デニム・ブルーママン17の2


 もしも音楽がないのなら、容子の心は消沈したままだったでしょう。しかし幸いなことに高校に入ってすぐ好きな男子がクラスに出来る。最初4月の段階で好きになった男子はいたにはいたのですが、そのあとに好きになった男子は遠くにある島、壱岐から来ていたことで興味が湧いた容子だったようです。島の匂いが自分の田舎者と合致するのでは?という淡い期待。しかし俊英の彼はクラスで常に一位か二位。遠い存在に思える心を叱咤激励して、彼のいる教室へ足を運んだのです。その頃は建て替えの時期だったのでしょう。教室でも外の靴を履いていたようでもともと無理して滑り込みセーフで入り込んだエリートクラスは、容子にとってよそよそしい雰囲気があった・・・。世知辛かったでしょう。
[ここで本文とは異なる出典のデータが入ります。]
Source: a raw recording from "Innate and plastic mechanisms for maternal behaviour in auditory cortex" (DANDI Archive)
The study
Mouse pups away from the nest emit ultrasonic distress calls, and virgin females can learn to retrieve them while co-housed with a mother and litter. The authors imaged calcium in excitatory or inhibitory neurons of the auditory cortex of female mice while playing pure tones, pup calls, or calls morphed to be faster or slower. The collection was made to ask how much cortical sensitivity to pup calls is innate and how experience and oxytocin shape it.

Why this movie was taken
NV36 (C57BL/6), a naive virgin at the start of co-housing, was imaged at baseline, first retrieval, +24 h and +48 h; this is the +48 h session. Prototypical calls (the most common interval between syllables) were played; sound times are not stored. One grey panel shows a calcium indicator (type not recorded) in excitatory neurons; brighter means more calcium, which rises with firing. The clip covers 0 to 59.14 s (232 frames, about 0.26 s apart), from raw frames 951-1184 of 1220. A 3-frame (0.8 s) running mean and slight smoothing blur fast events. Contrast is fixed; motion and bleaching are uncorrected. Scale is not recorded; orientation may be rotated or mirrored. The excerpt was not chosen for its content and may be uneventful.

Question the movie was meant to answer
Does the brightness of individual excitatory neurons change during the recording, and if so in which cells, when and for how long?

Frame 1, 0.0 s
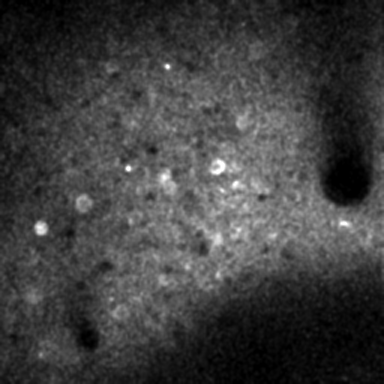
Excitatory neurons of auditory cortex, probably in the superficial layers, lie here in a dense mesh of their own dendrites and axons. Sound reaches them from the auditory thalamus and neighbouring cortical cells, while local inhibition keeps firing sparse and brief. Each burst of spikes opens voltage-gated calcium channels, so the indicator brightens quickly and then fades over about a second or more as calcium is pumped out. This female has had 48 h of co-housing with a mother and litter, and the prototypical calls test which of her neurons respond to pup distress.

At this moment most somata barely rise above the diffuse neuropil glow, as expected of sparsely active cortex. One central neuron stands out as a bright ring, its cytoplasm filled with indicator around a dim nucleus; a fainter ring and an adjoining pair of somata lie to one side. A compact soma near the margin glows throughout, either because it has just fired or because the plane misses its nucleus; indicator inside the nucleus is a third possibility. The few smallest bright points are probably processes of active cells crossing the plane. Blood vessels, which lack indicator, probably account for the large round void and the broad shadow at the tissue edge. A single frame cannot separate firing from high resting fluorescence; only subsequent change can.

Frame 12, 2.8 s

しかし田舎者には田舎者の発奮もあったのです。

 中学でもその気質が顕著で、豪放磊落な生徒、その人物が同じクラスで一緒だった為に救われた気分でもあったのです。トンネルから向こうの東長崎地区はまるでど田舎の象徴でそれがあったにも関わらず、彼の豪快なトーンが、クラスには地響きのように鳴り響いていて、しかし容子は相変わらず切なかったと言えます。一学期の末の期末考査で赤点を四枚も食らってしまい早速転校を示唆されて、担任にこう質問されるのです。成績を上げる自信はあるのか??って。そんなもの、あるわけない。容子は黙っているしかない自分がふがいなかったでしょう。しかし自信はないのにある・・とは言えなかったのです。